▶ ABOUT THIS EXERCISE
The word "study" marks the lines to keep; find each one in the data and copy it.
-------- INPUT FOR THIS TASK
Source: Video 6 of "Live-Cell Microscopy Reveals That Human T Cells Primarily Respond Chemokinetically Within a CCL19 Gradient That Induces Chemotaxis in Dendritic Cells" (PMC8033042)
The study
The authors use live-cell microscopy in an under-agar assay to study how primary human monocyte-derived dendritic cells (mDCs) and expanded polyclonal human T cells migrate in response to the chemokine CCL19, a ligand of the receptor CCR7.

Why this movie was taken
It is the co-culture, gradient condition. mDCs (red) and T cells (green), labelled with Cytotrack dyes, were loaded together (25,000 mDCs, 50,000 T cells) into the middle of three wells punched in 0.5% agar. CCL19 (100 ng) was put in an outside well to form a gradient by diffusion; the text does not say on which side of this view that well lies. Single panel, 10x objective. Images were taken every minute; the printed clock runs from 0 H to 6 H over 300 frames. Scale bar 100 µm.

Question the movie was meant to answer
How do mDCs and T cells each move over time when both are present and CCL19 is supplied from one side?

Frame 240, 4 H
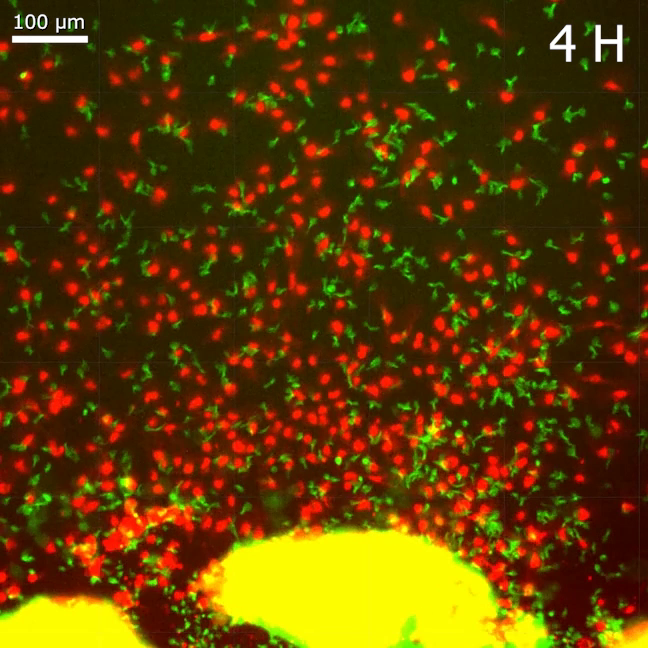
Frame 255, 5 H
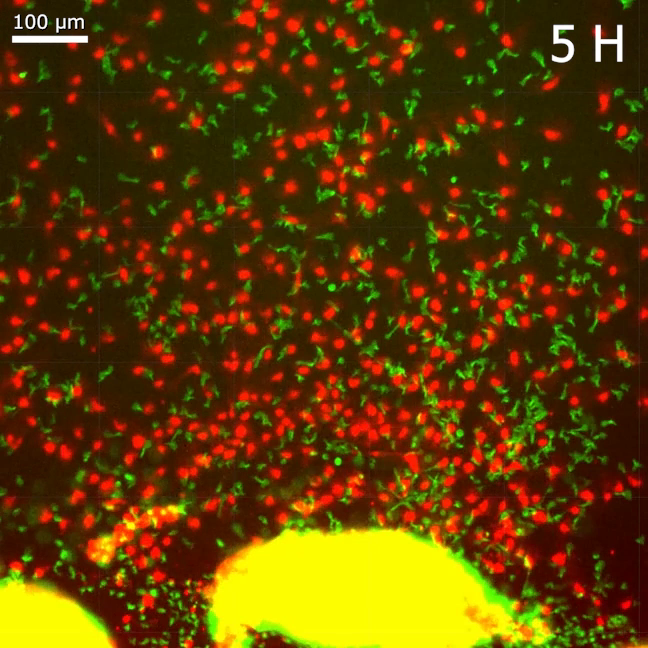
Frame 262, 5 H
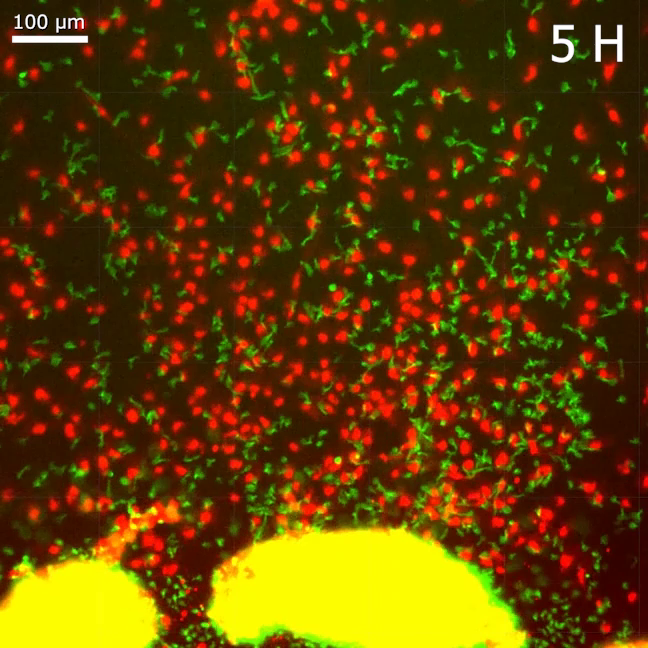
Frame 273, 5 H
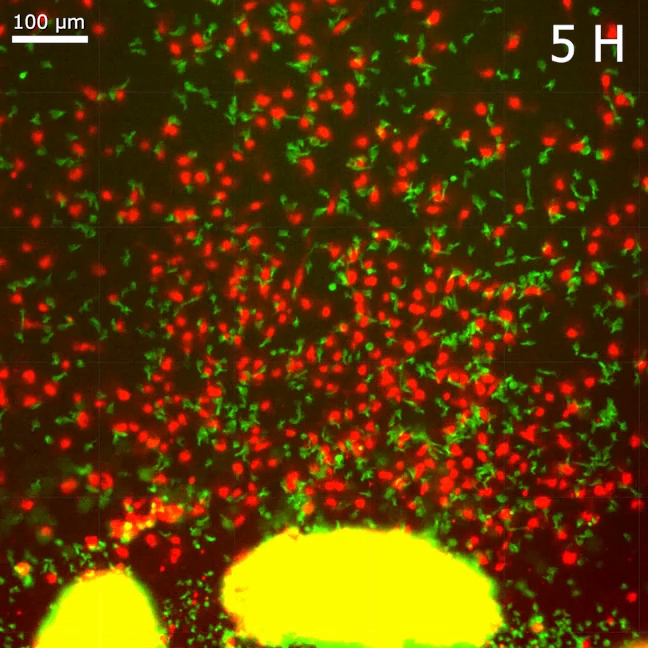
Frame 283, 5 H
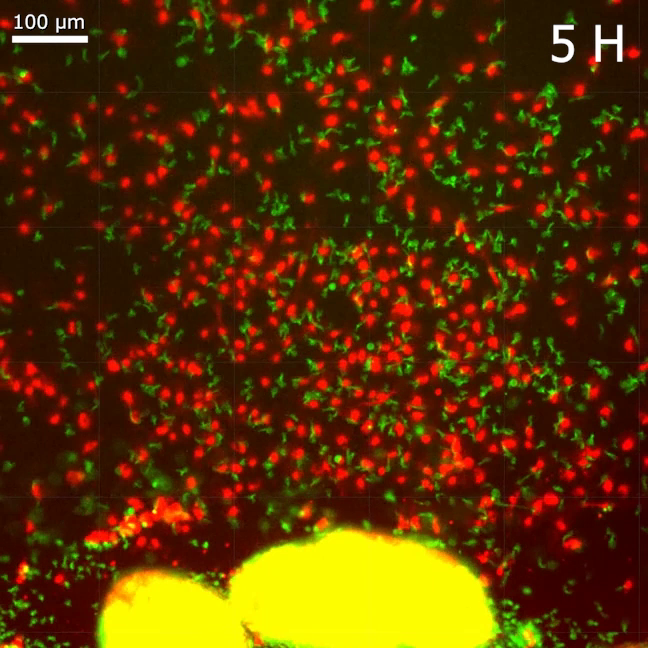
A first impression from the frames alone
The dendritic-cell wave detaches as a band although a large source remains. By about frame 274 dendritic cells are scarce next to the mass. They are denser some 100-400 µm further out, so the wave looks like a detached pulse. A source that is still large argues against simple exhaustion of cells. In other work, dendritic cells remove CCL19 through CCR7 and so steepen their own gradient, which can produce travelling bands. A possible reading is that cells already ahead consume ligand and leave a chemokine-poor zone, so cells behind them get little directional signal. Alternatives are trapping of the remaining cells by cohesion, or a source left with mostly non-responders.

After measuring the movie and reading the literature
Dendritic cells thin out beside their source
In one movie, dendritic cells become about three times rarer beside the cell clump in the last hour because fewer come out while those already outside keep moving away; why fewer come out is untested, and the expected sign of cells having used up the signal, loss of direction at the rear, was not seen.

Two tests that would settle the cause could not be run: blocking adhesion, and loading dendritic cells alone at the co-culture dose. One that could be run came out against my earlier version: by counting, the strip does not repeat in the uniform co-culture movie.

What is seen, in one movie. Dendritic cells leave a mass of dendritic and T cells and crawl under agar toward CCL19. In the last hour those within 50 µm of the mass fall from about 30 to 10 per frame, while those 200-350 µm out rise to 73. Density on a fixed strip by the well, relative to a strip further out, falls from 0.94 to about 0.45. It is no detached pulse: density climbs over about 150 µm to a broad plateau at about twice the level.

Outflow past a fixed line falls from 21 to 8 cells per 10 frames, though that count partly follows local density. Cells still outside near the mass keep going: at frames 270-300, 27 of 37 tracked steps there are moving and none of the 27 points inward on balance. They are as directed as cells in the middle of the field (0.70 against 0.69).

The first reader suggested that cells ahead eat the chemokine and leave those behind without direction, as Dictyostelium do under agarose (PMC4794234). Loss of direction at the rear was not found. Some evidence leans the other way: fewer rear steps are moving than before (27/37 against 100/110), one neighbouring zone is weaker at one step length, and including a stuck clump lowers rear bias. The dextran curve cannot exclude ligand removal (PMC9234131). I give depletion about 15%.

Why outflow falls is inferred. The mass ends smooth, outflow nearly stops in the uniform co-culture where masses become balls, and Figure 2 has rounded masses with sparse borders in both CCL19 co-culture panels. But the mass was already fairly smooth (0.90) at peak outflow, and in the uniform co-culture outflow fell before rounding was complete. Co-cultures held half the dendritic cells, so a shortage of responders fits as well. Outflow also falls in the dendritic-cell-only gradient movie without a strip.

The paper's text does not mention the strip. What remains is a modest, single-movie description with its cause open.

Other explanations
1. Too few responders left in the source, about 35%, equal to compaction. For: half the mDC load; rear cells include more non-movers. Against: nothing direct; saturation hides the mass.

2. Ligand depletion by cells ahead (first reader's reading), about 15%. For: fewer steps at the rear are moving, 27/37 at f270-300 against 100/110 at f200-250 in the same zone, and 48/52 in Video 1; with the clump region included, rear cosine was 0.41 in one zoning (680-760 µm) and 0.60 (0.43-0.74) in another. Against: movers stay directed, 0 of 27 inward, and keep their speed (3.13 against 2.90 µm/min); Video 1, with more mDCs, has no strip. Slow cells are also common in uniform CCL19 (49/67 moving at the rear of Video 3), so low mobility is not specific. Local depletion inside the mass, or in the last frames, is not excluded.

3. Fading gradient over time, about 15% as a contributor. For: bias falls in Videos 6 and 1, as in Fig 1D-E. Against: no strip in Video 1.

4. Shift of the mass: left part detaches; the central top does not recede (691 to 661 µm). Possible at the sides only.

5. Glare or mask artefact, below 5%: the fixed-strip ratio and the 50-100 µm loss lie outside the affected rim.

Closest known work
PMC4794234 (passages opened), nearest: Dictyostelium under agarose break down uniform folate; a dense directed front forms and cells behind are undirected. Same assay type and proposed mechanism. Differs: ligand comes from outside here and rear movers stay directed.

PMC6143661 (abstract and passages opened): ICAM-1/LFA-1 clustering of T cells holds them back from leaving tumours; blocking it increases exit. Same idea for the cohesion reading; differs in cells and setting, and adhesion was not touched here.

PMC9234131 (passages opened): CCL19 gradients are shorter than dextran ones, so Fig 1B cannot exclude ligand removal.

PMC13061319 (listing only): macrophages deplete C5a and make their own gradient.

Work on CCR7 as sensor and sink for CCL19 is recalled from memory; a title search did not return it, so it was not checked.

Left as new: only a description of late thinning beside a co-culture source, in one movie.

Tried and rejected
Withdrawn from the first version: the repeat in Video 7 (not borne out by counts); solidity '0.80 at f213 to 0.98 at f300' as evidence of timing (the course is not monotonic: 0.90 at f145-175, 0.78 at f205, 0.92 at f235, 0.97 at f295); 'mDC-only 0.70-0.91' (Video 1 reaches 0.93).

A check gave lower rear bias with the static clump included; excluding it removed the deficit, so the result depends on that choice. At 12-frame steps, f270-300, the 600-660 µm zone has cosine 0.57 (0.38-0.73) against 0.77 at 350-500 µm, while 660-720 µm has 0.72 (n = 16 moving steps). So a weaker zone exists but is not the one nearest the mass, and 8-frame steps give 0.65 there.

A parallel script failed and was rerun. The front 0-200 µm zone was not used because fast cells leave the view. Contour jitter was uninformative. Videos 2 and 4 were not measured. Search 39 gave no direct match for DC/T-cell clusters blocking exit.
----------------
▶ FINISHED TASK
The study
The authors use live-cell microscopy in an under-agar assay to study how primary human monocyte-derived dendritic cells (mDCs) and expanded polyclonal human T cells migrate in response to the chemokine CCL19, a ligand of the receptor CCR7.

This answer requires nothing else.